CEOs See Sluggish Pay Growth Even as Profits Rise

USA-MARKETS

Corporate profits continued to expand at a healthy pace last year, but CEO pay lagged behind amid missed financial targets and rising criticism of lavish pay packages, according to a new report.

Total direct compensation for 65 CEOs in place for at least two years inched up just 1.4% in 2011, compared with an 11% leap the year before, a survey by The Wall Street Journal and Hay Group reveals.

The study compiled the direct compensation figures by including salary, all bonuses and the value of stock and stock-option grants.

While pay increased slightly, the 75 companies in the study enjoyed a median 17% increase in net income on a median 9% jump in revenue last year, the Journal said. The median return for shareholders of these companies last year was 9.4%.

The study blamed the sluggish pay on increased shareholder pressure on directors to tie CEO compensation more directly to specific financial targets.
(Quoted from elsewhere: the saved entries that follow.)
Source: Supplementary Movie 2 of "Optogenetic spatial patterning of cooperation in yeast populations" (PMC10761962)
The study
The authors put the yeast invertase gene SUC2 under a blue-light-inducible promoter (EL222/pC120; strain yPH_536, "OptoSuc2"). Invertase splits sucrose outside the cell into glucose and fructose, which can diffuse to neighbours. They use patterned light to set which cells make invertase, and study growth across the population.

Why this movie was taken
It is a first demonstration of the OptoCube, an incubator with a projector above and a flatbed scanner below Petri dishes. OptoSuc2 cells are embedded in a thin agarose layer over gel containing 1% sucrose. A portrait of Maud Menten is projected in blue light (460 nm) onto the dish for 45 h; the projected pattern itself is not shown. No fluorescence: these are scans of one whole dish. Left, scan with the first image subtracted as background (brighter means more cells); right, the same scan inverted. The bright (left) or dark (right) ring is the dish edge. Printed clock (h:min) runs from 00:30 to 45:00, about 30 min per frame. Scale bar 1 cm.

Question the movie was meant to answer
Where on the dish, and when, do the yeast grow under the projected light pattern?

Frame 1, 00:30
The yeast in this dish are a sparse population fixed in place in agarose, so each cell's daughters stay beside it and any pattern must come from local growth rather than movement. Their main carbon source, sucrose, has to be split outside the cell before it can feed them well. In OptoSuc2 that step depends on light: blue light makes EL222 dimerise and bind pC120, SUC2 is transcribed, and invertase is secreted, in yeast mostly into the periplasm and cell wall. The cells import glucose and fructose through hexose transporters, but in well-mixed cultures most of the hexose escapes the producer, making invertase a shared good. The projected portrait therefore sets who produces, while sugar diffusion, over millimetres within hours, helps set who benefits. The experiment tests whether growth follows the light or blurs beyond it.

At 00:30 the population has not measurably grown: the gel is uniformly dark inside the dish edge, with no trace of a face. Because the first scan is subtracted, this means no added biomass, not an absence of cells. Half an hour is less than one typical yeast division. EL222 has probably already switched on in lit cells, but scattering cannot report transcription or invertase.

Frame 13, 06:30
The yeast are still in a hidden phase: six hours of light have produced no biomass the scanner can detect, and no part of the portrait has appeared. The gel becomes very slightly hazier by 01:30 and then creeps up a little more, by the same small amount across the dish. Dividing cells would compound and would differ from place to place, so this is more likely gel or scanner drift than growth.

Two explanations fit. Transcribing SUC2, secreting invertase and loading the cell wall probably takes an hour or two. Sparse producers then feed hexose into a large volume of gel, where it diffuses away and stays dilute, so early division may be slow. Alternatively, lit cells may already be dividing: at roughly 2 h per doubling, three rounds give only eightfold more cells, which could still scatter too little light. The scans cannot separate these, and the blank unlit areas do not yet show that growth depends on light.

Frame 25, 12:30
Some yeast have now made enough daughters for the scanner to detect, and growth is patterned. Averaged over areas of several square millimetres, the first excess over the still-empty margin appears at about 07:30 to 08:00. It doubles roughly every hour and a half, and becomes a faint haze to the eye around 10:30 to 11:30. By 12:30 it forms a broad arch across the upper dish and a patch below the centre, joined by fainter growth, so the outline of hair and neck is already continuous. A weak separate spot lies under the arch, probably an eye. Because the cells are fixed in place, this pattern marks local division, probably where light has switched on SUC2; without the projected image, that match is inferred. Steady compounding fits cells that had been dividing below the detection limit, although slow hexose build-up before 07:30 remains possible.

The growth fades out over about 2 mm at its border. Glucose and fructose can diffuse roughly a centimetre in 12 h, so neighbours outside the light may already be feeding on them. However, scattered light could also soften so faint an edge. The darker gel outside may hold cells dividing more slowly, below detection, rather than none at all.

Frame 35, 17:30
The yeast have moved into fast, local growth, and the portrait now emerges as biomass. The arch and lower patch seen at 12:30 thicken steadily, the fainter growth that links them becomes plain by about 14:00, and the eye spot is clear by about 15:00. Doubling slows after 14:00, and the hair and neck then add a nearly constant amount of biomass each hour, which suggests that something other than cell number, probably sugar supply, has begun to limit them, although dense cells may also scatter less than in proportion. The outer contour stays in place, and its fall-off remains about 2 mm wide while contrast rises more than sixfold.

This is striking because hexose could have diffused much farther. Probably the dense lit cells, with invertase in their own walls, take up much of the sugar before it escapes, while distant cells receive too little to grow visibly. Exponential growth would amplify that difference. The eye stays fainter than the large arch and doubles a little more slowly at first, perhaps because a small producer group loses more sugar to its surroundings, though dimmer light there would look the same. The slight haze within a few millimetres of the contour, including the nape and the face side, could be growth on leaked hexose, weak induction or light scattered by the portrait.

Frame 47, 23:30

For example, Nike (NYSE:NKE) CEO Mark Parker  saw his total compensation fall 5.8% to $12.7 million last year as his company’s 12% jump in profits last fiscal year wasn’t enough to meet three-year revenue and EPS targets, the paper said.

Of course, CEOs aren’t exactly hurting for cash. The median compensation for CEOs in the preliminary survey was $9.4 million, the Journal said.

And some corporate leaders took home enormous pay packages, including Apple (NASDAQ:AAPL) CEO Tim Cook who reported compensation of $378 million. Cook’s pay included $376.2 million in one million shares of restricted stock that he was granted when he became CEO in August.